Secara umum, tahun kabisat bisa dimaknai sebagai tahun yang bisa dibagi dengan angka empat. Keunikan tahun kabisat ini ternyata sudah ada sejak ribuan tahun lalu pada zaman Julius Caesar yang memimpin Kekaisaran Romawi. Dari data yang dihimpun merdeka.com, penentuan tahun kabisat ini bermula dari kebingungan soal penanggalan yang tidak tepat di mana bumi membutuhkan waktu yang tidak tepat 365 hari untuk mengelilingi matahari. Sebenarnya, bumi butuh waktu 365-seperempat hari. Pada saat itu, Julius Caesar meminta seorang ahli perbintangan, Sosigenes untuk membuat penanggalan yang benar dan tetap. Setelah ditelusuri, ternyata satu tahun di bumi berjumlah 365,25 hari. Agar lebih mudah, Sosigenes menggenapkannya menjadi 365 hari. Lalu kemana lagi sisanya?

Sosigenes menggabungnya menjadi 1 hari setiap empat tahun sekali. Nah, itulah yang disebut tahun kabisat. Bulan Februari terpilih sebagai bulan untuk tahun kabisat dikarenakan jumlah harinya yang paling sedikit setiap tahunnya. Selain itu Februari juga ternyata menjadi bulan terakhir karena King Numa Pompilius menambahkan bulan Januari dan Februari untuk melengkapi 10 bulan yang sudah ada sebelumnya demi ‘memperbaiki’ jumlah hari yang ada setahun. Karena Februari bulan terakhir, maka ini adalah sasaran empuk untuk mengambil sehari dari jumlah hari yang dimilikinya.

Dalam perkembangannya, penyesuaian kriteria kalender kabisat pun juga diperbaiki. Setelah dipakai selama 1500 tahun, penanggalan ini kembali menimbulkan masalah. Pasalnya, setelah 1500 tahun, kesalahan penghitungan ini jadi selisih 10 hari, menurut perhitungan dokter Aloysius Lilius, astronomer Italia abad ke-16.

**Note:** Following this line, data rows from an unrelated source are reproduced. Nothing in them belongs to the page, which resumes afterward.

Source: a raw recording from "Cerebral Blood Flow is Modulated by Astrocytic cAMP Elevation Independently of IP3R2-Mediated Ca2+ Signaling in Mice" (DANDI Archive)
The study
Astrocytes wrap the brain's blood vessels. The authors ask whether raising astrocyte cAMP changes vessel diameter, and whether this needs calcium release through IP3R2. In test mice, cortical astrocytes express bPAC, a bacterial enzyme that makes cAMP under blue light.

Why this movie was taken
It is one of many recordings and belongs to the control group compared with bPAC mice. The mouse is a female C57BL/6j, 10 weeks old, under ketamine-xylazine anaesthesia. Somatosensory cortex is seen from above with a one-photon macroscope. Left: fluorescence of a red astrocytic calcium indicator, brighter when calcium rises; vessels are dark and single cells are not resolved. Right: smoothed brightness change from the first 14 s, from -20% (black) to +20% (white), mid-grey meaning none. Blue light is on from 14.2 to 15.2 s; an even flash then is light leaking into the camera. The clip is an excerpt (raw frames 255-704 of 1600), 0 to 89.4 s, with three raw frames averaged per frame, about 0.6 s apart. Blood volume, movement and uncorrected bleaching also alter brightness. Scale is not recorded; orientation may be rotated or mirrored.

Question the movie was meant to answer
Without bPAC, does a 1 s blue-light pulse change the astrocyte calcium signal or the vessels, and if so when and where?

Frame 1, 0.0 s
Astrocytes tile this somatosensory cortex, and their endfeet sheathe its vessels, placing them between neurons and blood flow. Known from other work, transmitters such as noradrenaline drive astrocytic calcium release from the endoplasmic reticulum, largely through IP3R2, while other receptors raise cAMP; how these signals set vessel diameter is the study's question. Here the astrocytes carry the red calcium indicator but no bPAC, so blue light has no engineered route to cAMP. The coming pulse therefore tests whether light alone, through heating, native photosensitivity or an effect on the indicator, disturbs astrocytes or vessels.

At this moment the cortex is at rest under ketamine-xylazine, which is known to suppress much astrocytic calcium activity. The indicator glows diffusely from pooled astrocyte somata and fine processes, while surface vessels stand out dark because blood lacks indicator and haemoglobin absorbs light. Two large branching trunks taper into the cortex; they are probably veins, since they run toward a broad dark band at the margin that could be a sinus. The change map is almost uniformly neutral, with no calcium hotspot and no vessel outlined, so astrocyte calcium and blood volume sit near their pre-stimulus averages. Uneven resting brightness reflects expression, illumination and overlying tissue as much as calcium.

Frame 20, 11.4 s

Akhirnya Paus Gregorius XIII mengubah ketentuan penambahan dan membuat kalender Gregorian. Dalam aturan ini mereka memutuskan untuk menerapkan kriteria tahun kabisat. Melalui penetapan ini, tahun kabisat adalah tahun yang habis dibagi empat. Hanya, ini tak berlaku untuk abad baru atau kelipatan 100, tahunnya harus habis dibagi 400. Penanggalan ini diresmikan pada tahun 1582.

Meski demikian, penanggalan kabisat seperti ini pun belum 100 persen akurat. Dalam kurun waktu ribuan tahun lagi, perhitungan ini akan kembali meleset satu hari.

Fakta Menarik tanggal 29 Februari

Tahun kabisat terjadi setiap empat tahun.Pada tahun kabisat, satu hari ekstra jatuh pada 29 Februari. Tahun kabisat terdiri dari 366 hari sementara tahun biasanya hanya 365 hari.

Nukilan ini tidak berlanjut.